Though PET and DAT scans may aid the diagnosis of Parkinson’s disease or PD, it cannot differentiate PD and Parkinsonian subtypes. Clinical findings are still used to diagnose PD. However, a study published in the June issue of the Neurology Journal (the official Journal of the American Academy of Neurology) says the four main motor symptoms of PD including shaking or tremor, slowness of movement (bradykinesia), stiffness or rigidity of the arms, legs or trunk, and trouble with balance and possible falls (postural instability) are not unique to the disease but can be found in other neurodegenerative disorders. This implies the need to understand the patient’s health condition better and the importance of complete and accurate neurology documentation.
In order to diagnose PD accurately, the following information is essential according to the National Parkinson Foundation.
- A detailed medical history and details of physical examination
- A detailed history of current and past medications so that the neurologist can ensure the patient is not taking any medications that will cause symptoms similar to PD
- Results of detailed neurological examination
- United Parkinson’s Disease Rating Scale (UPDRS) recorded during the exam, which is a universal scale of PD symptoms and created to assess and document the exam of the patient comprehensively and compare it with the patient’s future follow-up visits or to communicate the progress of PD symptoms with other neurologists
- Response to medications
From this, it is quite evident that comprehensive and standardized clinical documentation is inevitable for correct diagnosis. Such kind of documentation can help neurologists to understand not only motor symptoms, but also non-motor symptoms of PD including cognitive impairment, sleep disturbances, depression and so on. The study author says if you follow the patients and study their responses to medications longer, the probability of making an accurate diagnosis is higher.

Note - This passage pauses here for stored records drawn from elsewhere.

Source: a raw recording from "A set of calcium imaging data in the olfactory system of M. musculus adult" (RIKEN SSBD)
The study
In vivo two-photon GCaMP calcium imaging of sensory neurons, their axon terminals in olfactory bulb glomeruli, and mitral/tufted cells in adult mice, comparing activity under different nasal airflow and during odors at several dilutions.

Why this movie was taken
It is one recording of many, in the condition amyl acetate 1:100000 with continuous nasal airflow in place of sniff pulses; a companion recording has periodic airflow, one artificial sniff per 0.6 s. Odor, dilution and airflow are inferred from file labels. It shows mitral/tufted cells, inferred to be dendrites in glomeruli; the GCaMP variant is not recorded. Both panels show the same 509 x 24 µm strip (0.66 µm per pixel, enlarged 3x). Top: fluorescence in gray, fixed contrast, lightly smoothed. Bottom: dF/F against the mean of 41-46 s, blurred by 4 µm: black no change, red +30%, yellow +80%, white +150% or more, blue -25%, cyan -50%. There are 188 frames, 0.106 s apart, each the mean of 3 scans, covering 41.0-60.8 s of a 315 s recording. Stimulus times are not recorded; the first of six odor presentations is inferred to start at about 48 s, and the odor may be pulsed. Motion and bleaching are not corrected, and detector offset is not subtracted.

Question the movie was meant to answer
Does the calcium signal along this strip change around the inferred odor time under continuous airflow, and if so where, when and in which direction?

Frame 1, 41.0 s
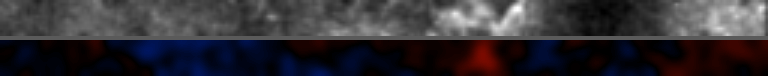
Mitral and tufted cells are the output neurons of the olfactory bulb, and this strip probably crosses their dendritic tufts inside glomeruli. In the mouse, each glomerulus collects axons from sensory neurons expressing one odorant receptor. These axons release glutamate onto the tufts, while periglomerular and other interneurons inhibit both sides of the synapse. Depolarization and spikes admit calcium, which GCaMP reports with some lag. Sniffing normally packages odor input into bursts, and airflow alone can drive some sensory neurons, patterned or not, to a degree that differs between glomeruli [PMC13116878]. Continuous flow removes that imposed rhythm, so the experiment asks whether dilute amyl acetate still excites or suppresses these dendrites.

The cells are now in their pre-odor state, about 7 s before the inferred onset. A brightly labelled, convoluted patch about 60 µm wide, a plausible glomerular tuft, is separated by a dim gap, perhaps sparsely labelled tissue or a vessel, from another bright patch at the strip's end. Dimmer, fine-textured neuropil fills the long stretch on the other side. Part of the first bright patch sits roughly 10-15% above its baseline mean, the end patch is about 4% raised, and one stretch of dim neuropil is about 5% low. This frame belongs to the baseline window, so these differences probably reflect spontaneous activity, noise or slight tissue movement. Resting brightness also depends on GCaMP expression and dendrite density, so it does not rank activity.

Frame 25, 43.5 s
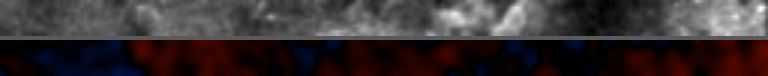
Mitral and tufted dendrites in one stretch of the long neuropil probably fire a brief spontaneous burst about 5 s before the inferred odor. A domain about 60 µm wide, plausibly one glomerulus, goes from 5% below its mean at 42.7 s to about 17% above it at 42.9 s, then returns to baseline by 43.1 s. The rise fills the domain and stops at its dim borders, as expected when cells sharing one tuft receive common input. A curved process at its border stands out again, weakly, at 43.5 s.

The end patch flickers separately, with rises of about 7-11% at 41.5, 42.1 and 43.2 s, perhaps small volleys. In the first bright patch the rise seen at 41.0 s had largely gone by 41.4 s and returned weakly at 42.7 s. Its small gains and losses lie side by side along bright folds, which fits slight tissue displacement better than firing.

Continuous airflow evokes no rhythm shared along the strip. In the companion recording with periodic airflow, the first bright patch and its neighbouring neuropil rise and fall by about 10% with every 0.6 s sniff before odor; here that modulation is about 1% or less. The imposed rhythm is therefore gone, while irregular, domain-specific activity remains.

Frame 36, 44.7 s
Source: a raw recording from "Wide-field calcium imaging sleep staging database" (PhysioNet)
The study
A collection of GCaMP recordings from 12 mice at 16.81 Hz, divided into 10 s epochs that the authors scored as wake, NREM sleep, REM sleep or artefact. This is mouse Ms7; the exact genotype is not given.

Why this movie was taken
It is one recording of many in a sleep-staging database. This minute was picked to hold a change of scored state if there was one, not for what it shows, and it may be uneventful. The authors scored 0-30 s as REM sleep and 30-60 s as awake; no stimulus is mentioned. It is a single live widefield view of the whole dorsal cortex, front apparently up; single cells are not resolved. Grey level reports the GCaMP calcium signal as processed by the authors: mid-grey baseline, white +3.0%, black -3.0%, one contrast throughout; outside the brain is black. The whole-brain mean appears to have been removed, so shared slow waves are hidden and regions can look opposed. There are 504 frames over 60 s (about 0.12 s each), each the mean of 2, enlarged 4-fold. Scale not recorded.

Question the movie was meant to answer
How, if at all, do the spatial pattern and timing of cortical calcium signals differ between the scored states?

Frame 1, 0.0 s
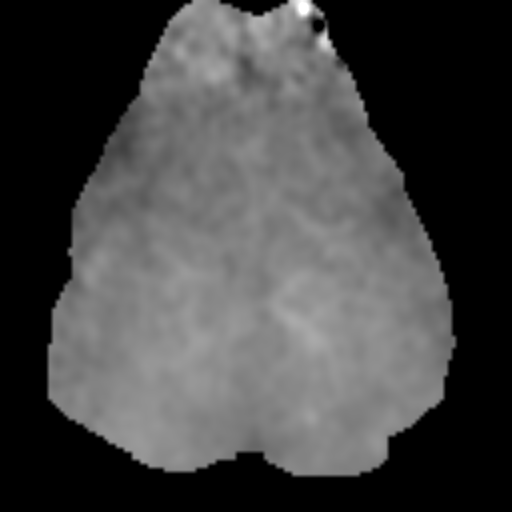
The system is the mouse dorsal cortex, both hemispheres seen from above: frontal and motor areas at the front, somatosensory cortex to the sides, retrosplenial cortex along the posterior midline and visual cortex at the back. When neurons fire, calcium enters them and GCaMP brightens, so each point sums the spiking and synaptic activity of many cells and their processes, smoothed by the indicator's slow decay. Thalamic input, links across the callosum and brainstem and forebrain neuromodulators shape these patterns. In other work, acetylcholine is high in REM while noradrenergic and serotonergic neurons are nearly silent; waking restores their firing along with sensory and motor drive. The recording asks whether that switch, scored at 30 s, changes which areas are active together and when.

The cortex is now scored as REM and shows only weak regional differences. Posterior cortex, probably visual and retrosplenial, sits slightly above baseline, while the anterolateral flanks on both sides sit slightly below, a roughly bilateral gradient. With the global mean removed, this is relative activity and cannot reveal a shared rise or fall. Thin branching lines in posterior cortex probably follow vessels, and the extreme spots at one frontal edge are probably not neural. One frame cannot identify REM.

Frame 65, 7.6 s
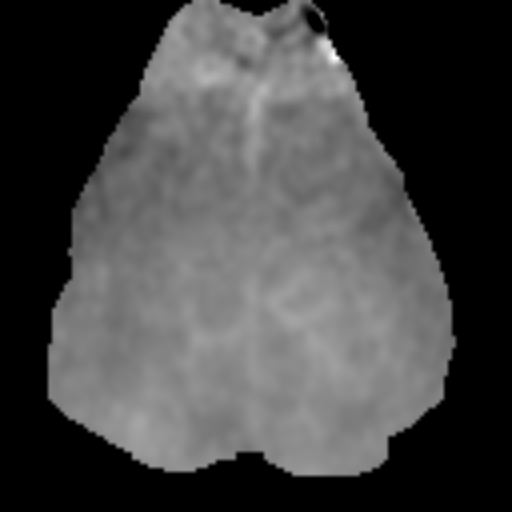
The cortex holds the same relative pattern across most of these seconds of scored REM: posterior cortex, including the presumed retrosplenial and visual areas, stays above the frontal-motor and anterolateral cortex of both hemispheres. A bias that outlasts GCaMP's decay suggests sustained regional drive. In other mouse work, visual and retrosplenial areas are relatively active in REM and motor cortex suppressed [PMC9653484], so this fits, but mean removal means anterior cortex need not be quiet. Bilateral symmetry would suit callosal or shared thalamic and cholinergic input, or slow haemodynamics. No travelling wave stands out.

The pattern breaks once, from 6.7 to 7.4 s: parietal cortex in both hemispheres drops by about 0.25% within a frame or two, while a band along the border of frontal cortex and olfactory bulb brightens and joins a bright streak along the whole midline. That T matches the rostral rhinal veins meeting the superior sagittal sinus [PMC4466257], so a brief change in venous blood, or movement from a REM twitch, is likelier than midline firing. By 7.6 s only the anterior streak, faintly present since 1.3 s, remains. The finer mottling at the frontal pole reshuffles each time, so it is probably noise.

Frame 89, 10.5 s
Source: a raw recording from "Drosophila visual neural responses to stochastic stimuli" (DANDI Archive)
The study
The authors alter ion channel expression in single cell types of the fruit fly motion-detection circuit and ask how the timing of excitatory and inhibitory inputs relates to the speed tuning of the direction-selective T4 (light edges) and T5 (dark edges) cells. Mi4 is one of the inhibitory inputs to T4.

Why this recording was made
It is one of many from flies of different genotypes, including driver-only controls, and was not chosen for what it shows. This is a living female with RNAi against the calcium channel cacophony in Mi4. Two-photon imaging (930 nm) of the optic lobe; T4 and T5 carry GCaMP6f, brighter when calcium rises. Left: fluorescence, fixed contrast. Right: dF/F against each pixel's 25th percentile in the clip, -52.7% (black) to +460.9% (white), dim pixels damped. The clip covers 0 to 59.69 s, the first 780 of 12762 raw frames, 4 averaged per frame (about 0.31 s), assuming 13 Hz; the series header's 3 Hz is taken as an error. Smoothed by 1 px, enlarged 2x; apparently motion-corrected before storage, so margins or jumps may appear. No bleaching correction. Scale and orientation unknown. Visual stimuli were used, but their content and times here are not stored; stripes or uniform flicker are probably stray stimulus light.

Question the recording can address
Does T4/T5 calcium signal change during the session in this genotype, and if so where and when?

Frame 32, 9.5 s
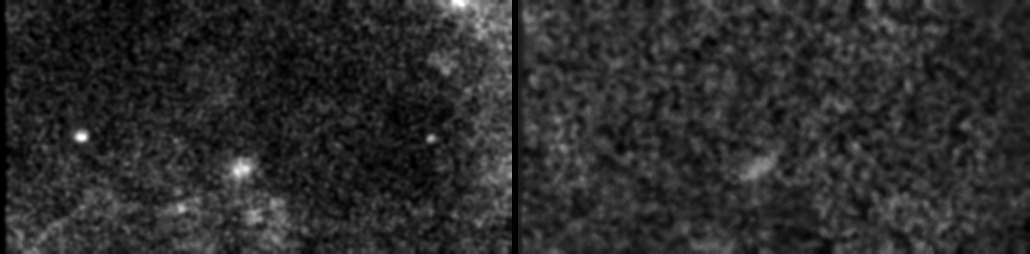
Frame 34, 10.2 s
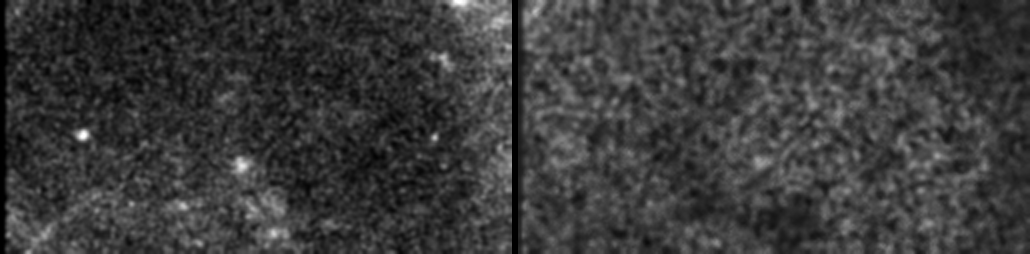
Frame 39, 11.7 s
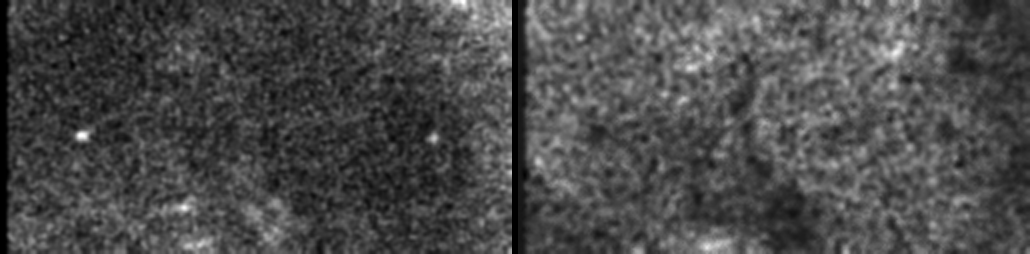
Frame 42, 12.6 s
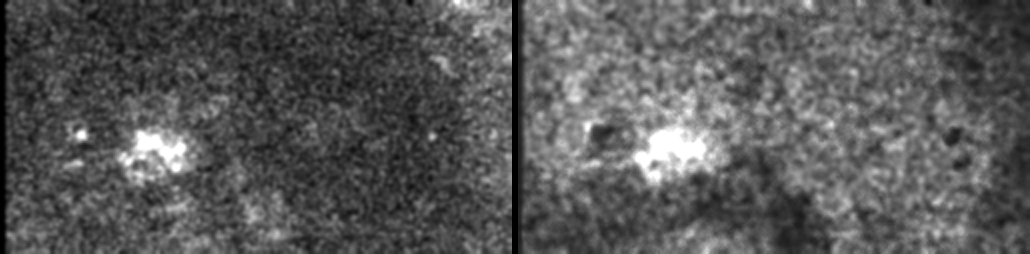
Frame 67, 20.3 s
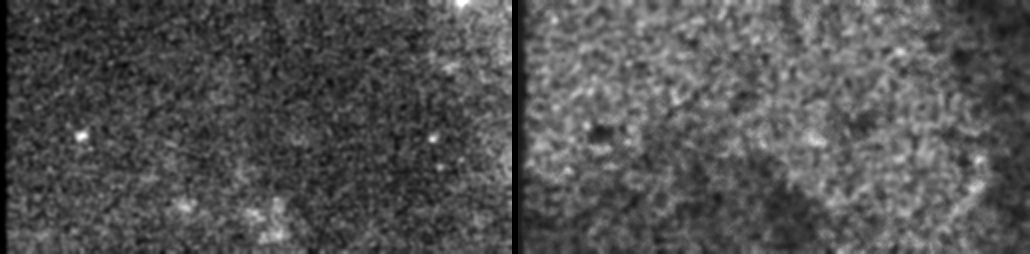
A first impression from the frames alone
Recruitment order of T4/T5 sites reverses between light cycles, and the stray-light time course changes with it. Seen: in the first cycle, activity leads toward the neuropil patches (11.7-12.6 s, mostly also 23.7-25.2 s). In the second it leads away from them (33.8-35.4 s and 46.2-47.7 s). Per the notes, whole-field light changes mostly early in each ramp of cycle one and late in cycle two. Inference: one edge crossing the display in opposite directions would give both effects, and stray light would act as an independent read-out of edge position. Noise or brain drift would not be expected to couple the two.

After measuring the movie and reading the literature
Fly motion-cell activity reverses with the stimulus edge
In this fly a band of calcium activity crosses visual neuropil one way in the first light cycle and the other way in the second, and the same reversal appears in 4 of 5 other flies, most likely because edges crossed the screen in opposite directions over a brain that maps visual space.

First, what could not be tested. There is no stimulus log, the clip holds two cycles, and the source paper could not be opened. The cause is therefore inferred.

T4 and T5 cells are laid out as a map of visual space, so an edge crossing the screen should light up their neuropil in order, and an edge going back should do so in reverse. In this fly a compact band of calcium moves down the image in cycle one, both as the background brightens (11.5-13.3 s) and as it darkens (23.5-25 s), and up in cycle two (33.5-35.5 and 46-47.7 s). Latency slopes are +9.2, +9.9, -10.9 and -8.9 ms per pixel. They barely move in six window choices, and nine windows without a ramp give nothing similar. Row latencies in the two cycles sum to a near constant, as the same path run backwards would.

The reversal is seen in 5 of 6 movies. Two others are firm in all ramps, including a Mi1-driver control. The slowpoke fly is firm for the brightening ramps and window-dependent for the darkening ones. The Mi4-driver control reverses along the other image axis, clearly in one band and less so in others. The sixth moves too much to test. So the reversal is not caused by the knock-down; whether the knock-down alters its size or delay was not examined.

Two parts of the first reader's account need narrowing. The stray light is indeed time-mirrored between cycles in this movie (4 of 4 cross-cycle pairs), but the full pattern appears in none of the other five, where calcium and motion contaminate the background. The coupling of the two effects therefore rests on one fly. And the patches are not the end point of the first sweep: the larger one peaks before it in cycle one and after it in cycle two, while the smaller one has no clean order.

Drift is a few pixels in the main movie, the band is local, and averaging over 0.31 s cannot create a 2 s sweep. Two earlier estimators did not recover the full pattern, one giving a wrong sign in one ramp, because patches and ramps entered the fit.

The likely cause is a sequence of light and dark edges sent in opposite directions. Which cells and neuropil carry the band, and whether the two directions use different T4/T5 subtypes, is untested. Retinotopic T4/T5 and full-screen edges in several directions are already in print (PMC8769539), and bleed-through of stimulus light is a recognised nuisance (PMC7515906). The observation is largely right and ordinary.

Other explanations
(1) Tissue drift or motion correction: about 1% for the main movie, whose two bright spots kept within a few display px while the sweep covers about 180. Motion is large in some other movies and was not separately corrected. 
(2) Stray light or striping alone: about 1%. The band is strong at columns 120-290 and faint or absent elsewhere. 
(3) Intrinsic waves: under 1%; sweeps share clock times across flies. 
(4) Effect of Mi4 cacophony RNAi: under 1% as the cause of the reversal; both driver-only controls show it. Whether the knock-down changes its strength or delay was not tested. 
(5) Different T4/T5 subtypes active for each direction: compatible with the main explanation, not separable here. 
(6) Opposed moving bars or another opposed-direction stimulus: about 4%. Bright plateaus of 8-9 s between rise and fall fit edges better.

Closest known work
Nearest: PMC8769539 (Henning et al. 2022), opened in passages. Same: GCaMP6f in T4/T5, full-screen ON and OFF edges in four or eight directions, retinotopically organised T4/T5 with mapped receptive-field centres. Differs: pseudo-random direction order, no Mi4 manipulation; the passages read show no latency sweep reversing and no stray-light read-out. What is left as new: at most the use of stray light as a stimulus clock, shown in one fly. 
PMC5047565, opened in passages: topographic T4/T5 terminal responses to gratings; no latency order. 
PMC13211874, opened in passages: ON/OFF edges and T4/T5 responses; no latency map seen. 
PMC7515906, opened in passages: stimulus-light bleed-through into detectors as a known nuisance; not used as a clock.

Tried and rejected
Measurements against my reading: peak-time maps over all bright blocks gave flat slopes in three main-movie ramps and a wrong-signed one in R2 (rho +0.42, p<0.001), since late patches and the brightness ramp entered the fit. Row means with one peak recovered F1 and R2 but not R1 and F2 in the main movie, and no reversal along rows in 15982339, which moves along columns. The stray-light mirror test failed in the other 5 movies. The smaller patch breaks the clean order. F1 and F2 of 15982677 are window-dependent. The final estimator and its windows were chosen after seeing the kymographs, so permutation p values are descriptive; ramp-free windows and six window choices are the check. A last search was refused.
Raw-data handling: four raw frames are averaged (0.31 s), much shorter than the 2 s sweeps; no projection over depth; dF/F was not used for the measurements. The excerpt is 780 of 12762 raw frames, so it cannot create the reversal but leaves only two cycles.

This means timely clinical documentation comprised of medication response and details of follow up visits can facilitate correct diagnosis.
With built-in symptom based templates for gait disorders, sensory loss etc., and condition-based templates for PD, electronic medical records (EMRs) are quite effective at providing standardized clinical documentation. However, providers must ensure that they avoid errors such as missed data, incorrect data or incomplete data. Such errors will be propagated to other records quickly and the end result may be disastrous. Busy physicians can continue to make use of medical transcription services if they so prefer because reputable transcription companies offer value-added services in this regard. They allow providers to upload their audio files to the medical transcription company’s online platform, where their transcriptionists transcribe the information. After quality review is complete, the transcribed files can be imported into the provider’s EMR system.
EMRs will become more sophisticated with the development of DRT or discrete reportable transcription. With this, providers can continue the method of dictation and transcription instead of using EMR templates. DRT will directly interface the dictated patient information into the appropriate EMR section. Once DRT technology is in place, the returned transcription can be integrated into the EMR system – each piece of data will be sent to its exact location within the EMR.